To achieve the aforementioned, we must at least maintain the present position of TRAI in the TRAI Act, 1997 relating to its recommendatory and tariff setting powers. The DoT and TRAI must not be seen as combative or oppositional, rather they should work together in the interest of citizens, consumers and the health of the telecom sector as a whole. As such, there must be no restriction on information sharing between the two, and if TRAI requires information to make certain recommendations, then DoT should be required to provide such information in order to lead to robust and comprehensive recommendations and subsequently, policy creation.

The very essence of TRAI is its ability to determine tariffs for TSPs and it does so while keeping in mind the interests of the consumers and all the stakeholders involved. TRAI has adopted a very flexible approach on fixing tariff of telecom services like policy of forbearance subject to checks and balances, and such policy has an important role to play in making the tariffs of telecom services in India as being the cheapest in the world. It is imperative that this power remains unequivocally in the purview of TRAI. Additionally, the adjudicatory body that resolves disputes between the Government and private TSPs must be consolidated in a single, strong body, as we presently have, in the form of Telecom Disputes Settlement and Appellate Tribunal ("TDSAT"), and this must not be made subject to Government oversight. If the Draft Bill, 2022 grants the DoT the power to prescribe alternate appellate authorities for dispute resolution, other than the one prescribed under law, it could lead, not only to confusion and uncertainty, but also to the dilution of the separation of powers.

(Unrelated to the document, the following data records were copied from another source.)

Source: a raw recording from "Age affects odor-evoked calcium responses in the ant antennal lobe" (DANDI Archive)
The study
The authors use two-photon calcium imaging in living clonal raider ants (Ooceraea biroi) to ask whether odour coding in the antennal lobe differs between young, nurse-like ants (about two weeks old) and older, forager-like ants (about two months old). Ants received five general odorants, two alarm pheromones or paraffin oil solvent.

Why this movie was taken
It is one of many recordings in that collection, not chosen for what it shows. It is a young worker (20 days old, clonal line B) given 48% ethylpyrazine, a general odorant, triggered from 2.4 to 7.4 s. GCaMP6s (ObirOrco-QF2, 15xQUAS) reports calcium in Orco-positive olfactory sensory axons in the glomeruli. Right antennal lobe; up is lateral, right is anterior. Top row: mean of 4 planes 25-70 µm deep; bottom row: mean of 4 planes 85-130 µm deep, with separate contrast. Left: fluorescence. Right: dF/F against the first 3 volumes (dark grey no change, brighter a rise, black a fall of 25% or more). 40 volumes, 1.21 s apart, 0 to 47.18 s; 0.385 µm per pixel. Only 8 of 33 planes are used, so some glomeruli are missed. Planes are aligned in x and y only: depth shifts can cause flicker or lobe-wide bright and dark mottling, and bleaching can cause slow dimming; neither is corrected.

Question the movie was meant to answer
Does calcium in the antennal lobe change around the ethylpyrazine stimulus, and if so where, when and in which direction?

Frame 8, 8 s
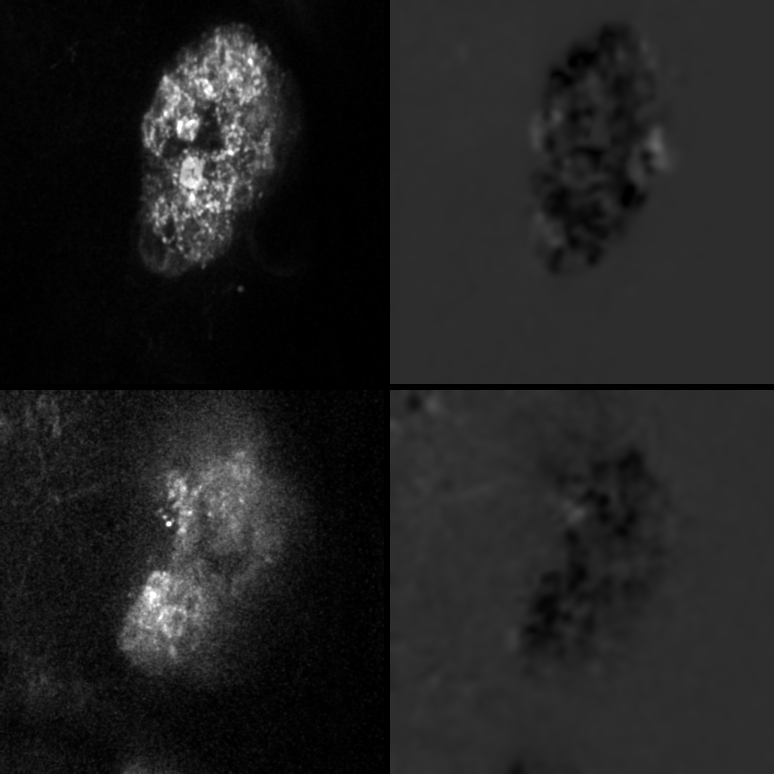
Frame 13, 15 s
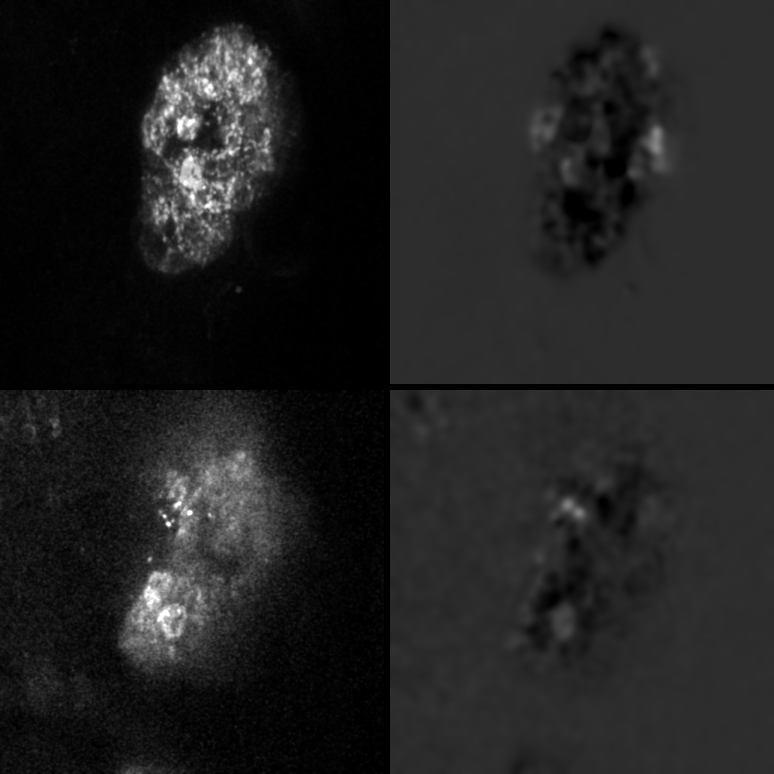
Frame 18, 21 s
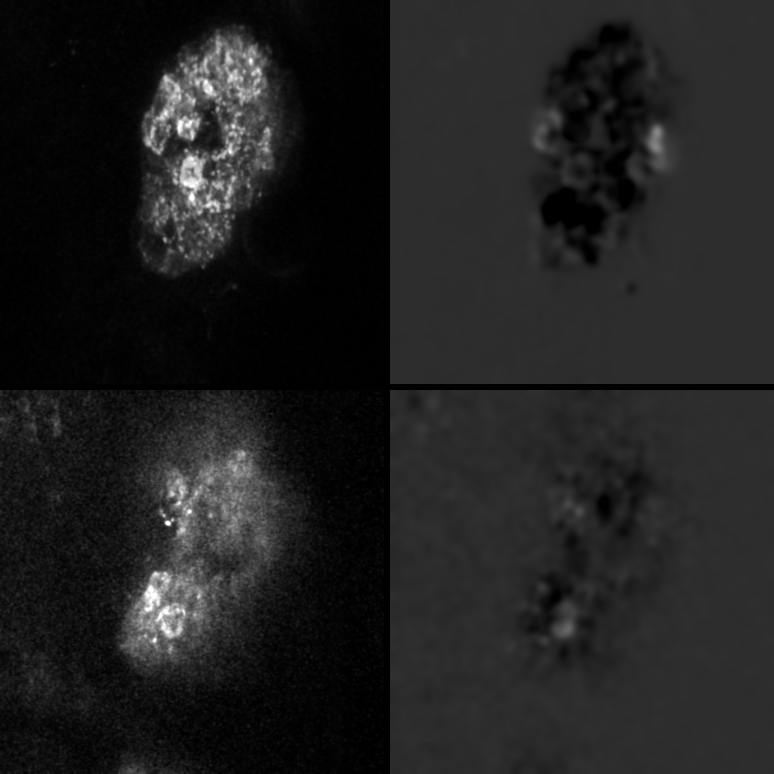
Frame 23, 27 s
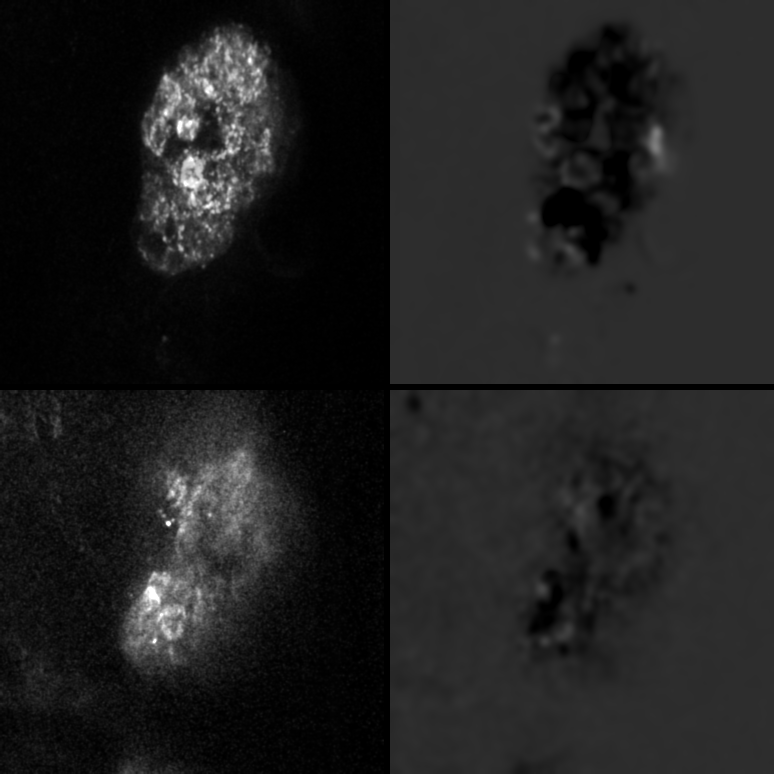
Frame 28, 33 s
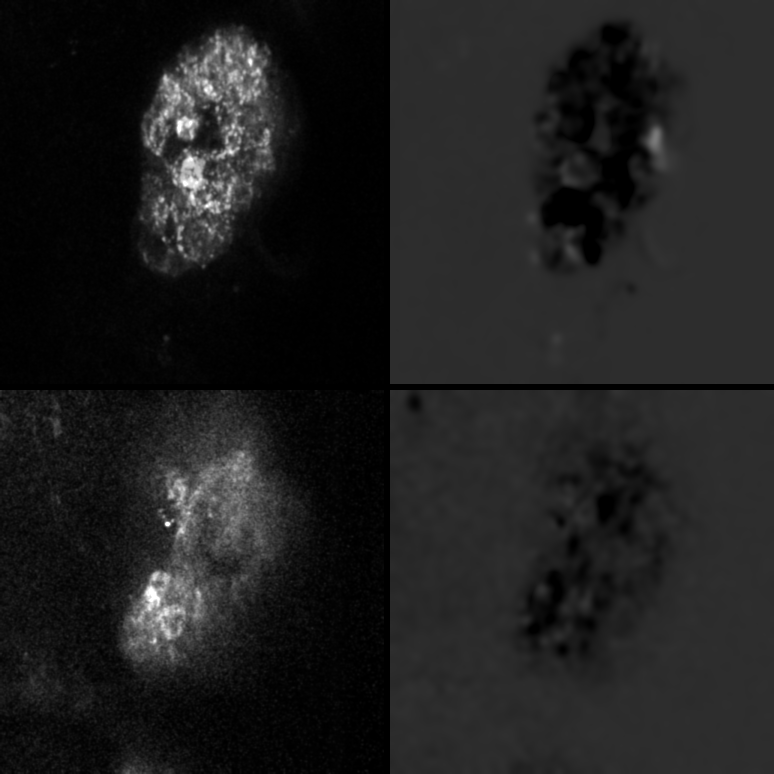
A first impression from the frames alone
One anterior group of axon terminals stays raised for about 40 s after a 5 s odour trigger. Seen: a focal dF/F rise starts at about 6 s, reaches about 45% by 11 s (from the notes) and is still about 20% at the end, while most of the lobe falls about 20% below rest. It is out of step with the flickering spot outside the lobe and returns after the 42-44 s displacement. The notes say it recurs with ethylpyrazine but not with propionic acid. Known: GCaMP6s decays within a few seconds, so the sensor alone cannot hold the signal this long. Inference: the neurons keep firing, the odour lingers, or terminal calcium clears slowly. After correcting for the general dimming, the true rise could be larger and decay less. Caveat: the tissue is dim and at the lobe rim, so a small change in sampled depth gives a large fractional change.

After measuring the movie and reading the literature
An ant odour response outlasts its five-second puff
After a five-second puff of ethylpyrazine, one small group of smell-nerve endings at the front edge of one ant's antennal lobe stayed bright for about 40 seconds in both of the two trials examined, while another group responding to the same puffs faded faster; a slow shift in depth is unlikely but could not be ruled out.

Three tests that the calcium reading needs could not be run: registration in depth, a solvent trial, and measurement of odour at the antenna. The claim kept is narrow: in 2 of 2 ethylpyrazine trials of one ant, one anterior site stayed bright for about 40 s after a 5 s trigger, and in 0 of 1 propionic acid trial.

The brightening is in the pixels. A rim site about 18 um across starts to climb at about 6 s, reaches +55-62% by 11 s and is still mostly +21-35% at 28-41 s. An ROI drawn in either trial finds it in the other: +0.49 falling to +0.27, and +0.47 falling to +0.30. Because the lobe dims by 22%, the fraction kept late is 56% uncorrected and 86% against the lobe.

Two facts favour calcium: recurrence with the odour, and a fall with propionic acid. Sideways movement explains almost none of it. Several measurements favour depth change instead. The outer part of the site brightens strongly when the brain is displaced at 42-44 s, although the inner part dims. Texture at the site changes more at onset than in most control patches. The site's starting brightness differs by trial, 468 to 648 units. The repeat trial has a displacement at 4.8 s, and elsewhere motion gives late values up to 0.48-0.54, not far below the 0.61-0.71 here. The movie averages four planes 15 um apart, so a glomerulus of this size is sampled by about one plane. Averaging can dilute a response, and a depth step can imitate one. I put depth change at about 22%.

If it is calcium, the sensor alone is unlikely to set the duration, since a posterior site responding to the same puffs loses its raw rise by 34-41 s in both trials. That contrast is not exclusive: some other sites also decay slowly. Nor does it separate lingering odour from slow receptor shut-off. Slow decay with propionic acid, 3-hexanone and in other ants suggests something general, such as the 48% dose or delivery. Continued firing is untested.

The source paper scores ethylpyrazine glomeruli from frames 9-14 and plots long traces only for six focal glomeruli; I found no mention of this duration. The nearest paper opened, PMC4735300, shows fly receptor neurons firing for minutes after a short puff and cites similar pyrazine ligands. What is left as new is the case in one clonal raider ant, with cause unknown.

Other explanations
1. Slow or stepwise depth change of rim tissue (about 22%). For: the site is at the dim lobe rim; the outer part brightens when the brain is displaced; texture changes at onset; the repeat trial has a displacement at 4.8 s; in propionic acid the same rim falls by up to about 0.3, possibly by depth change. Against: same site and slow onset in 2 of 2 ethylpyrazine trials, absent in the propionic trial, inner part falls on displacement and recovers.
2. Bleaching (under 3% for the rise): cannot make +50-60% raw, but makes the true decay uncertain (0.56-0.86 of plateau kept).
3. GCaMP6s decay alone (under 3%): established knowledge puts it at seconds, and another site with the same sensor falls faster.
4. Lingering odour against slow receptor shut-off: undecided. Different decays under one puff do not separate them, because a sensitive or saturated receptor stays on longer as odour clears. Slow signals to propionic acid (half-decay 26-30 s at its lateral sites), 3-hexanone and in other ants favour a general cause such as dose or delivery.
5. Air-flow or valve response (about 4%): the propionic trial has the same type of valve switching without a rise (1 trial); the solvent test could not be run.

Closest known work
Nearest opened: PMC4735300 (passages read). Fly Or42b neurons fire for minutes after a 0.5 s pulse of methyl 2-propenoate, and the paper says this resembles pyrazine ligands for Or33a and Or59b, citing Montague et al. 2011. Same: response far outlasts the puff, depends on odorant and receptor. Differs: fly, spikes from single sensilla, residual odour argued to be less likely. Left as new here: the case in clonal raider ant sensory axons, 1 ant, mechanism untested.
PMC3116233 (Montague et al. 2011): tried, not in the open collection; known only from that citation.
PMC4994068 (passages read): high odour dose gives sustained fly sensory neuron activity; lingering odour or cascades left open. Shorter times.
PMC2841603 (passages read): Camponotus projection neurons, 1 s odour, return over several seconds, some with a prolonged tonic component.
PMC5960692 (passages read): fly sensory axons with responses prolonged past odour offset.
PMC3226658 (passages read): 5 s odour recruits calcium stores in fly sensory terminals.
PMC11265976: source paper, as above.

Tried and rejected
- In-plane patch shift as the cause: predicts almost none of the rise.
- Motion components from the propionic trial: no rise predicted, but no positive control, so not counted.
- 'The site falls on displacement, so depth cannot raise it': rejected. True of the ROI mean and the inner part, but the outer part rises strongly.
- 'Only the anterior site is sustained': rejected. In the repeat trial a deep site (226, 164) never half-decays before the end and another (58, 229) does so only at 41.1 s; in this movie (148, 146) half-decays at 38.7 s. Some of these may be motion.
- Anterior half-decay: at (140, 266) it is listed as 42.4 s only because of the displacement; in the repeat, (158, 265) half-decays at 38.7 s while (141, 254) does not.
- Fast decay in rec_16042546 as a contrast: coincides with a depth shift at 9.7-15.7 s, so not used.
- Carry-over between trials: baselines differ, but trial order was not available.
- An exact decay constant: 26-67 s here and 33-109 s in the repeat, depending on reference, so not claimed.
- Flickering spots outside the lobe (33 raw units at (13, 42)): ignored.

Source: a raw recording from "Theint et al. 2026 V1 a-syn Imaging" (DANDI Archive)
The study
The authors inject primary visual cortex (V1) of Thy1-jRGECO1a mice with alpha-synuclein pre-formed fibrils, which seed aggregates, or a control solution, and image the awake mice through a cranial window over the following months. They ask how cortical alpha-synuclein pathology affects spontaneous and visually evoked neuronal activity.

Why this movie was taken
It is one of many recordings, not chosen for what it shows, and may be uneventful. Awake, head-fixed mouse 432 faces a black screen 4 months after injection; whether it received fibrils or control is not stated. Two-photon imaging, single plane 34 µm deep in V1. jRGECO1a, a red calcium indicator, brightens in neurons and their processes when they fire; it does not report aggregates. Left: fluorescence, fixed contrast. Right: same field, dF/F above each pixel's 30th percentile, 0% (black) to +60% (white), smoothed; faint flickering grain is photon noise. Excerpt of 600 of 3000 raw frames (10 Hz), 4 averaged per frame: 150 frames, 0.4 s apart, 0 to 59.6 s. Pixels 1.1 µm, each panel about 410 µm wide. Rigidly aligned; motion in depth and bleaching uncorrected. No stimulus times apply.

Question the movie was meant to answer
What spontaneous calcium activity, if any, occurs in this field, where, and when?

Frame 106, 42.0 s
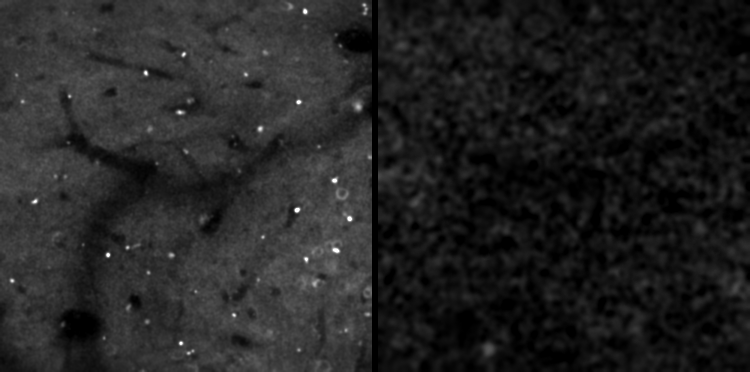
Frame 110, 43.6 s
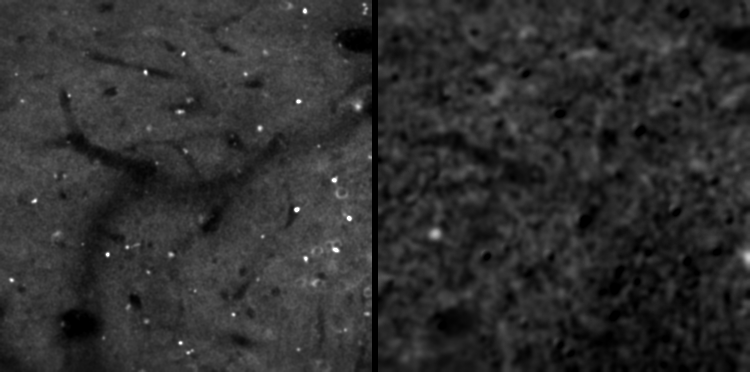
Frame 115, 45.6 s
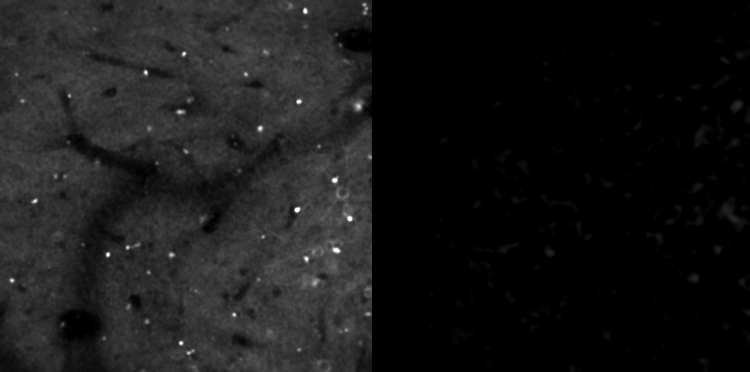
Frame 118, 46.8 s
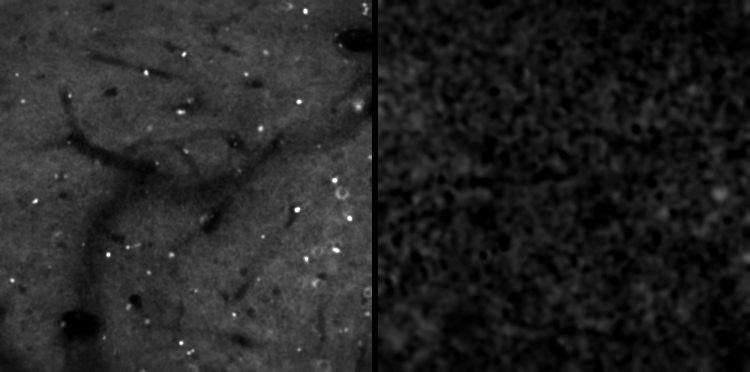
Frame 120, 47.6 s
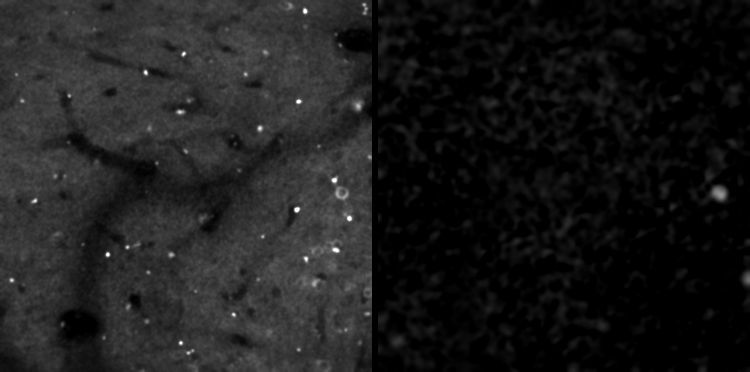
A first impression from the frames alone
The first cell gives a near-regular train of calcium peaks, about one every 0.8 s, with the last clear peak the largest. Seen in frames and notes: peaks at 46.0 (about 26%), 46.8 (about 20%), 47.6 (about 27%) and 48.4 s (about 37%), with dips between them at 46.4, 47.2 and 48.0 s and a faint glow again at 49.2 s. Elsewhere in the minute this cell's events are irregular and usually seconds apart. Inference: this could be a short bout of rhythmic bursting, driven intrinsically or by rhythmic input, that builds up. Caveat: peaks in alternate frames lie at the sampling limit of the 0.4 s averaged movie, so a faster rhythm could be aliased and the 0.8 s interval may not be real.

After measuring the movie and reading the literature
Four closely spaced calcium flashes in one neuron
One neuron near the brain surface of an awake mouse brightened four times in about three seconds, a real cluster of activity, but it happened once in one cell, at the movie's shortest resolvable spacing, and about as often as chance ordering predicts.

The test that would decide whether this is a rhythm, event timing in the raw 10 Hz recording over all 300 s, could not be run. What follows rests on one bout in one cell.

A ring-shaped neuron 34 µm below the surface of visual cortex in an awake mouse facing a black screen brightened four times between 46.0 and 48.4 s. After neuropil subtraction the peaks are 24, 16, 27 and 34%, with dips to 11, 3 and 17%. Noise for a region this size is about 2%, and no background region matched the alternation. In-plane motion is excluded, since simulated shifts change the cell by under 1%, and a neighbouring inactive ring cell does not follow. So the first reader's description of the trace is right. The second peak is weak: it rises only 6 points above the preceding dip, and a slightly stricter threshold loses it, although new activity in that frame is still required once calcium decay is allowed for. The size does not build up steadily, because the second peak is smaller than the first.

Rhythm is a different matter. The three intervals all equal the shortest spacing at which peaks can be separated after averaging to 0.4 s, so the averaging could itself make an uneven cluster look even. The cell's autocorrelation has no side peak at 0.8 s. A run of four occurs in 1 of 221 active cells across six movies, two others being from the same mouse; shuffling each cell's own activity predicts 1.04, and for runs of three or more predicts 12 against 7 seen. Against my reading, shuffling predicts only 1-2% for this particular cell, and a clock-like train would give the pattern far more often (39%) than a Poisson train (0.5%). Sub-frame timing does not settle it: intervals look even with a 0.55 s decay, the better fit, and uneven with 0.22 s. A much faster aliased rhythm is unlikely, since averaging removes about four fifths of it.

I conclude that this is a real, local cluster of spontaneous activity, most probably irregular firing seen at the limit of sampling. Its cause, the cell's type and its independence are untested; one active cell at the field edge shows small peaks in three of the same frames. The excerpt is 60 of 300 s, so repeats may have been missed. The source paper could not be read. The nearest paper opened describes the same indicator line with evoked responses, and layer 1 interneurons are known to fire irregularly or in bursts. The mouse's treatment is not stated, so nothing here bears on alpha-synuclein.

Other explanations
(1) A truly near-regular bout at about 1.2 Hz, intrinsic or input-driven: about 15%. The deciding test, inter-event intervals in the raw 10 Hz trace over 3000 frames, could not be run. For: the clock-like likelihood above; sub-frame fitting with a 0.55 s decay, the best-fitting of those tried, gives 0.80/0.88/0.84 s (CV 0.05). Against: a 0.22 s decay gives 0.64/1.00/0.84 s (CV 0.22), and this cell's frame-to-frame decay ratios vary from about 0.2 to 0.6, so the regularity depends on assumed kinetics; three intervals, no repeat. (2) Aliased faster rhythm near 3.75 Hz: about 2%. Four-frame averaging leaves about 21% of such a modulation. (3) Motion, brightness or neuropil artefact: about 2%; in-plane motion is excluded by simulation; depth motion is unlikely, since the inactive ring does not follow, but cannot be measured. (4) One slow plateau plus noise: about 1%; the 2.9% dip at 47.2 s lies between peaks of 16 and 27%, noise 2%. Input shared with a neighbour is not excluded: an active cell at the right edge shows small peaks in frames 116, 118 and 122 (7, 6 and 9%; r=0.45 over 10 frames). An effect of alpha-synuclein cannot be tested, as treatment is not stated.

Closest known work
Nearest opened: PMC6181368 (passages), Thy1-jRGECO1a mice in visual cortex. Same indicator line; half-decay 110-180 ms, so transients 0.8 s apart should separate; it analyses grating responses with a 1 Hz component. Differs: evoked, not a spontaneous train. What is left as new is only one spontaneous four-event cluster in one cell. PMC8643497 (opened, passages): two-photon calcium imaging at 10 Hz in awake mice with seeded alpha-synuclein reports higher transient frequency and amplitude in S1. Differs: GCaMP6s, 200-300 µm deep, striatal seeding; no rhythmic trains in the passages read. PMC10168018 (opened, passages): layer 1 interneurons include irregular, onset-bursting and square-wave-bursting types. A possible substrate, but from electrophysiology and models; this cell's type is unknown. PMC12894671 (abstract only): 5 Hz bouts in visual cortex of awake mice; population voltage, different frequency.

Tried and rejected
Motion: simulated shifts and correlation with the alignment trace, both negative. Neuropil or global brightness: subtraction leaves all peaks. Plateau plus noise: rejected by background rings. The first screen of the other movies missed the known case, so its zeros meant nothing. The second counted this cell 24 times because the displayed dF/F saturates, and admitted noise regions; its permutation null also predicted more runs than seen in four of five other movies, but fewer runs of three in the noisy one. The third merged duplicates and was given a permutation null with each cell's own autocorrelation. Sub-frame timing was inconclusive. Not run, because unavailable: raw 10 Hz data, the other 240 s, breathing and movement traces.

Additionally, it is imperative that TRAI is given more powers and teeth, taking inspiration from international jurisdictions and other markets/sectors of India, so that the Indian telecom sector is balanced, regulated and free of any bias, whims and fancies of the stakeholders involved.


In light of the aforementioned, we suggest that the essence of TRAI as an efficient and effective regulator should be maintained for the sake of the entire telecom infrastructure in India. The legislature must, while consolidating the revamped legal framework for the Indian telecom sector, keep this requirement in mind, and it is imperative that the Indian Telecommunications Act, 2022 be a legislation that strengthens TRAI as a regulator, rather than weaken its existing role. In our opinion, this will maintain a balance, and will be fruitful and productive for the nation.